__WHAT NEEDS TO BE DONE__:
Among the entries that follow, find every line with the word "organelle" and copy it.

-- THE DATA follows --

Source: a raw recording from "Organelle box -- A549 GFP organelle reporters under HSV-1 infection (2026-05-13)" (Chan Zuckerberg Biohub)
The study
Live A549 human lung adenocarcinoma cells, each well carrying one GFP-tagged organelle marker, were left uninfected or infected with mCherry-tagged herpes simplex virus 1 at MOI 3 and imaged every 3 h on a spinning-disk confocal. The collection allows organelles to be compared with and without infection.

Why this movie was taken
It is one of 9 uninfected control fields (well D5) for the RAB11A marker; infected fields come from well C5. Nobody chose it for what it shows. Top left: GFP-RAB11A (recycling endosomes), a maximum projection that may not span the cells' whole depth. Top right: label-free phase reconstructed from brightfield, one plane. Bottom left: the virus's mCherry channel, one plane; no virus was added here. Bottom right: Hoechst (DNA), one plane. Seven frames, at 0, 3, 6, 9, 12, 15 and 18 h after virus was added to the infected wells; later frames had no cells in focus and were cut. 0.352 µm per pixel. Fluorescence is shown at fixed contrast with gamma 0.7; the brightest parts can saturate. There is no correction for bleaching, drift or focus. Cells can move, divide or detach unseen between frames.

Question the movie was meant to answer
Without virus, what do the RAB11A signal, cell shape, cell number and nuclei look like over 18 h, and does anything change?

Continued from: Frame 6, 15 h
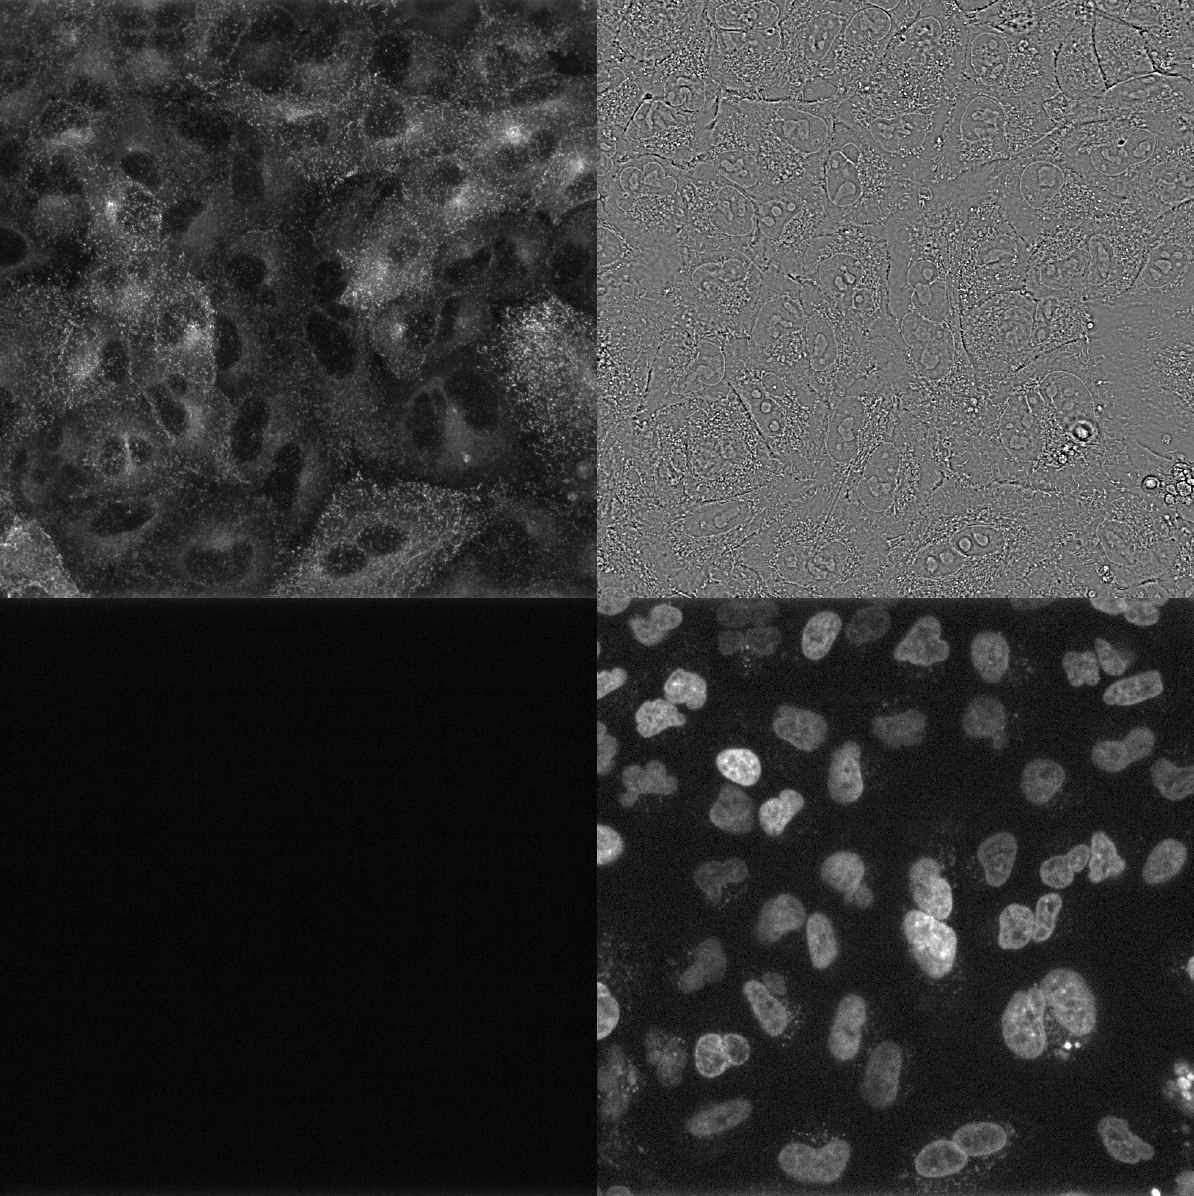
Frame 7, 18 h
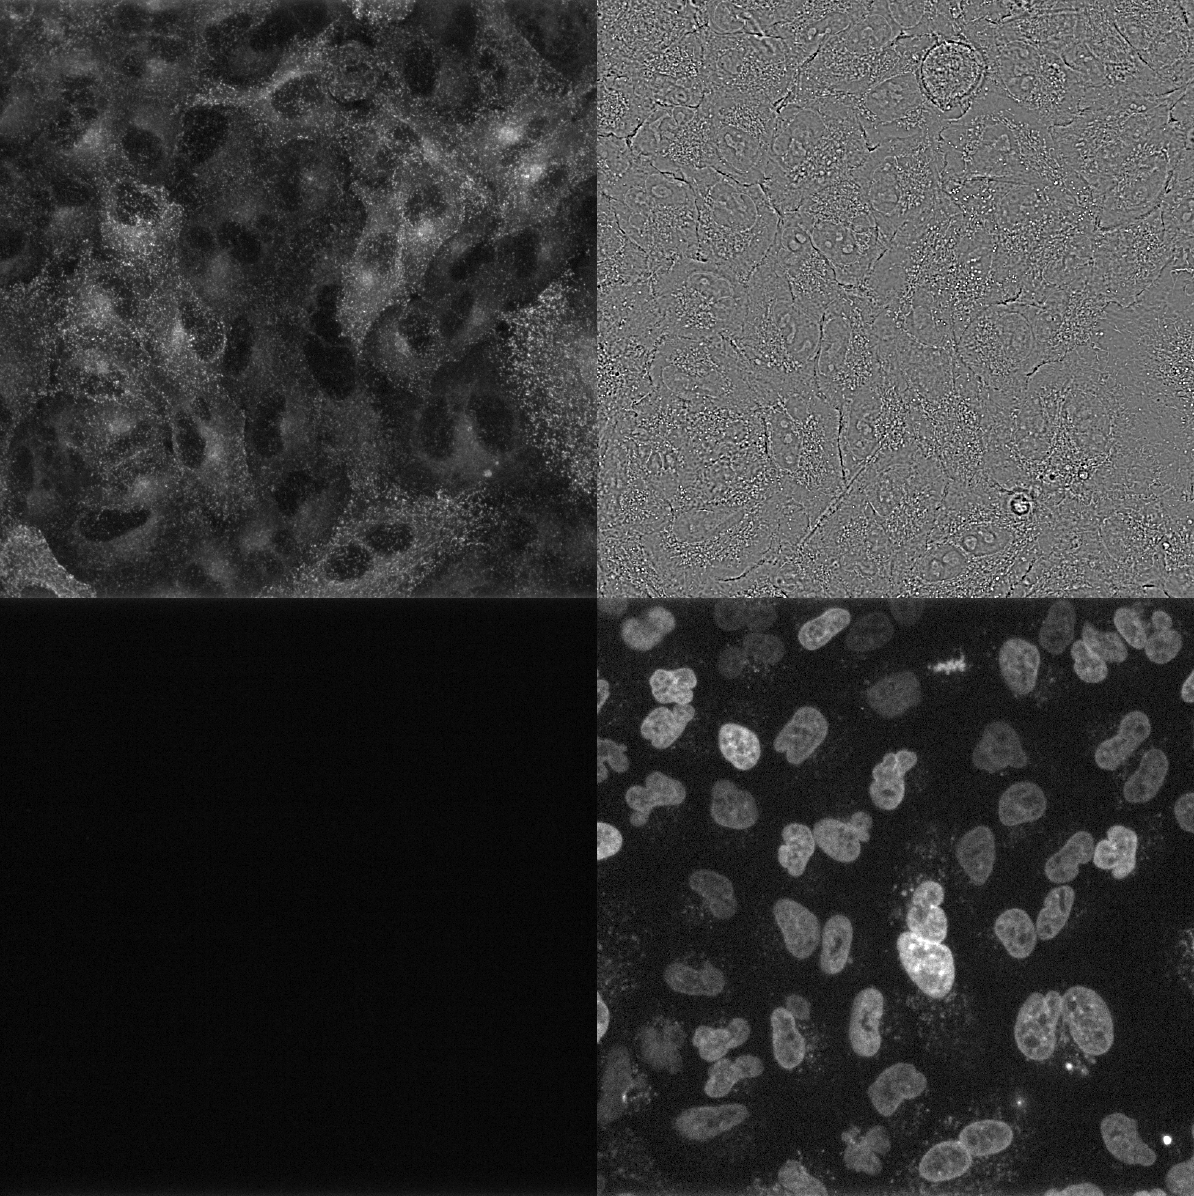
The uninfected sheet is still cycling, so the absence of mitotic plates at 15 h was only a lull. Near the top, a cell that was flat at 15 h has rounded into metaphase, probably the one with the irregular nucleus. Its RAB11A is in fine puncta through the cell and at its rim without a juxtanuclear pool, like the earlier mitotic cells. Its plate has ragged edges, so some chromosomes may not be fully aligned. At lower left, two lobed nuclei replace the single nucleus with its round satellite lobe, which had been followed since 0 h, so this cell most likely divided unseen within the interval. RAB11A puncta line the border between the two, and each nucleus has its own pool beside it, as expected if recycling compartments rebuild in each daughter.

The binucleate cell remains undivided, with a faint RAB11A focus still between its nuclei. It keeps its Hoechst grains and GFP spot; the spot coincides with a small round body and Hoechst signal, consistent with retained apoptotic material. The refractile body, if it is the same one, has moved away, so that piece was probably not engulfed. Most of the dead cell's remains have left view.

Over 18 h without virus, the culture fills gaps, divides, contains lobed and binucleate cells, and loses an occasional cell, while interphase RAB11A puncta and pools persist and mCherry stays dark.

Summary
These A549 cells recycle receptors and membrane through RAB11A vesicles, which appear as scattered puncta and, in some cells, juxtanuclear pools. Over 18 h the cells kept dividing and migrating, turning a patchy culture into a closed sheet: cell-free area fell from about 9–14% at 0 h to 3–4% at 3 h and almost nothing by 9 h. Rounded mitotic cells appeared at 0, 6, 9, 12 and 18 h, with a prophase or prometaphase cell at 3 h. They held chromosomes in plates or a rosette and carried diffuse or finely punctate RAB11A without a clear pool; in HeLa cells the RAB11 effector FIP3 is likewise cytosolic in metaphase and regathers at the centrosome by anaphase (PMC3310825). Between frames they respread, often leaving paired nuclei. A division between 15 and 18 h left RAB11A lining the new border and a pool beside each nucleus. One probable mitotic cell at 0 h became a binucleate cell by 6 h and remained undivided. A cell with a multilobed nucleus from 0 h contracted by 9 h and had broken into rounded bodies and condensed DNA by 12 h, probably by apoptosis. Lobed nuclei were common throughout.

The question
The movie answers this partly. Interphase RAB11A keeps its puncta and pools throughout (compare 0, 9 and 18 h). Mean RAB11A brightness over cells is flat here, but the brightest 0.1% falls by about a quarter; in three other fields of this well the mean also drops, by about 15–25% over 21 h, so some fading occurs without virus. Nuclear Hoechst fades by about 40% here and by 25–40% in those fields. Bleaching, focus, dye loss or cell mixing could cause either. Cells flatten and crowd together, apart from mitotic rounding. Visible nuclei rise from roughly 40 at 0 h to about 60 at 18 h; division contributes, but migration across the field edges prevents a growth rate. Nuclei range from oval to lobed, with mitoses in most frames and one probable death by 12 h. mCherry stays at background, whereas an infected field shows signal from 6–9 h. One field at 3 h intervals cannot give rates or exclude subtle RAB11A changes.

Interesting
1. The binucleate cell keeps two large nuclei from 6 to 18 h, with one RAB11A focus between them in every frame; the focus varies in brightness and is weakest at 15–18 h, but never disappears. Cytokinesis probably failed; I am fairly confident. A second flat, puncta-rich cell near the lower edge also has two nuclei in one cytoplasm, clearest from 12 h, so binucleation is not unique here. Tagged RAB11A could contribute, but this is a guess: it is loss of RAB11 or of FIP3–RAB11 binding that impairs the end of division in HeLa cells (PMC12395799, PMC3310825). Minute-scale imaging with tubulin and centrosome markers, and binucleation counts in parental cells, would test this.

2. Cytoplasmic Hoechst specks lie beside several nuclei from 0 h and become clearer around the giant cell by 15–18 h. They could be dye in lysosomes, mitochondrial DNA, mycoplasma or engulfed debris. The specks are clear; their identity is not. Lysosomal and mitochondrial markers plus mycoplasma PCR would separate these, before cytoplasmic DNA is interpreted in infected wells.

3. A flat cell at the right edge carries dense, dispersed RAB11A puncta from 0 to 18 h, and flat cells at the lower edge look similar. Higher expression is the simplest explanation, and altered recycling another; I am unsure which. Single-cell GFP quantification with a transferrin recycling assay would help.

-- THE DATA concluded --

__WRITTEN ANSWER__:
Source: a raw recording from "Organelle box -- A549 GFP organelle reporters under HSV-1 infection (2026-05-13)" (Chan Zuckerberg Biohub)
Live A549 human lung adenocarcinoma cells, each well carrying one GFP-tagged organelle marker, were left uninfected or infected with mCherry-tagged herpes simplex virus 1 at MOI 3 and imaged every 3 h on a spinning-disk confocal. The collection allows organelles to be compared with and without infection.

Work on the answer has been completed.